▶ **Work to be completed**
Needed from the data below: all lines that contain the word "enough".

(Items from a dataset)
____________________
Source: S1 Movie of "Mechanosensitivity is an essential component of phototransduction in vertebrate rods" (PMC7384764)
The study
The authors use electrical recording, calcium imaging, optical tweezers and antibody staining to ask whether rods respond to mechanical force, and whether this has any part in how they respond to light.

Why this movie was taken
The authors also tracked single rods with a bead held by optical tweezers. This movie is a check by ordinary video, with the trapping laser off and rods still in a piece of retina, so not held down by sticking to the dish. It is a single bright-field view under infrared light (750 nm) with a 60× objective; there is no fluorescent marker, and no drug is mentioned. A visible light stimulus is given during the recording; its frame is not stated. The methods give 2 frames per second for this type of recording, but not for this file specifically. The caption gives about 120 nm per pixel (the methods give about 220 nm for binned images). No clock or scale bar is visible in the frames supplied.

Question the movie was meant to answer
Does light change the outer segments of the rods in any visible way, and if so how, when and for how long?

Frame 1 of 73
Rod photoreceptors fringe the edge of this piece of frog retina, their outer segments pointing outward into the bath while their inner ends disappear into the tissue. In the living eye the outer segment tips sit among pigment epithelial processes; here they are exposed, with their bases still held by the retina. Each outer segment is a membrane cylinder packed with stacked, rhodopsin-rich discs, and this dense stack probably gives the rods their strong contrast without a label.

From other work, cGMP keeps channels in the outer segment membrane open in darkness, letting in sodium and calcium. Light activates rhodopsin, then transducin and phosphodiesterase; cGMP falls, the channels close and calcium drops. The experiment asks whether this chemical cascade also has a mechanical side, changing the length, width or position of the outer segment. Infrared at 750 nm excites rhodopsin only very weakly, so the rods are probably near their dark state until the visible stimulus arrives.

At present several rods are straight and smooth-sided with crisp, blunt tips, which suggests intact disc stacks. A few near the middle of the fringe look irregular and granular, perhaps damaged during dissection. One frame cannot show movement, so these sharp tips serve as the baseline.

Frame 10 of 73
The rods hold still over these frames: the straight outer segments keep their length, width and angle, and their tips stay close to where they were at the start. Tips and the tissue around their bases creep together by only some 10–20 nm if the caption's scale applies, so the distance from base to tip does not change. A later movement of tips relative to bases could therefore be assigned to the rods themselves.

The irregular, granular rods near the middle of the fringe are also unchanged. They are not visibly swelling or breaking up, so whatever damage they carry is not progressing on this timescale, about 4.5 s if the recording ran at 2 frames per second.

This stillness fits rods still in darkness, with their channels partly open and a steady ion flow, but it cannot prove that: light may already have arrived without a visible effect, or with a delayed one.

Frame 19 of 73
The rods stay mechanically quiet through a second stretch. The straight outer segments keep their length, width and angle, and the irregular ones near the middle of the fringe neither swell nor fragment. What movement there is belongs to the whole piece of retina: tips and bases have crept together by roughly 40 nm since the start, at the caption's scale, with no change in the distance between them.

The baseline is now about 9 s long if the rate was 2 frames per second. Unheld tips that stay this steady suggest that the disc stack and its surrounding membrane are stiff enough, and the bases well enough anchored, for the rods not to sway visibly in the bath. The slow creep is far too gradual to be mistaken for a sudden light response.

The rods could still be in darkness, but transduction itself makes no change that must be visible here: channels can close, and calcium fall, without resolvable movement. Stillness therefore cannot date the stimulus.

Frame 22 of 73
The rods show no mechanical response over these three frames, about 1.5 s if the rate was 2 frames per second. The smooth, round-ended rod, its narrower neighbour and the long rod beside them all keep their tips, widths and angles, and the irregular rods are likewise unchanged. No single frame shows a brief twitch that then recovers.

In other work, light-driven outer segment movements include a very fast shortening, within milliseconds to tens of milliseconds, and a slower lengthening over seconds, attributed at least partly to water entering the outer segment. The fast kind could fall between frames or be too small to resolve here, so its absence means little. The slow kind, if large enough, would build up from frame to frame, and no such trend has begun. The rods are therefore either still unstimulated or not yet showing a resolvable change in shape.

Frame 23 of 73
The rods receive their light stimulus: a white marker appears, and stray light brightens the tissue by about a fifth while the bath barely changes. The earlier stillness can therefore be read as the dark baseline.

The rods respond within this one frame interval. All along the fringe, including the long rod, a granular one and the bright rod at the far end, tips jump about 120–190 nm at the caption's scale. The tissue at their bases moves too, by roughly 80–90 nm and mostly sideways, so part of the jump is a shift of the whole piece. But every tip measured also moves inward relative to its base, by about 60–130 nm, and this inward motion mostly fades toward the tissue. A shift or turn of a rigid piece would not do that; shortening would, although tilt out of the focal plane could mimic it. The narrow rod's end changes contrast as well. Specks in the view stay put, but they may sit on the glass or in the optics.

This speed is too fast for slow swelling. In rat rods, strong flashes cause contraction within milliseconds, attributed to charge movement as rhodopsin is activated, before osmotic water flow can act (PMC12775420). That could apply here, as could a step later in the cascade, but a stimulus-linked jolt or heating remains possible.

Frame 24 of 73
____________________
▶ **Exercise answer**
The baseline is now about 9 s long if the rate was 2 frames per second. Unheld tips that stay this steady suggest that the disc stack and its surrounding membrane are stiff enough, and the bases well enough anchored, for the rods not to sway visibly in the bath. The slow creep is far too gradual to be mistaken for a sudden light response.
In other work, light-driven outer segment movements include a very fast shortening, within milliseconds to tens of milliseconds, and a slower lengthening over seconds, attributed at least partly to water entering the outer segment. The fast kind could fall between frames or be too small to resolve here, so its absence means little. The slow kind, if large enough, would build up from frame to frame, and no such trend has begun. The rods are therefore either still unstimulated or not yet showing a resolvable change in shape.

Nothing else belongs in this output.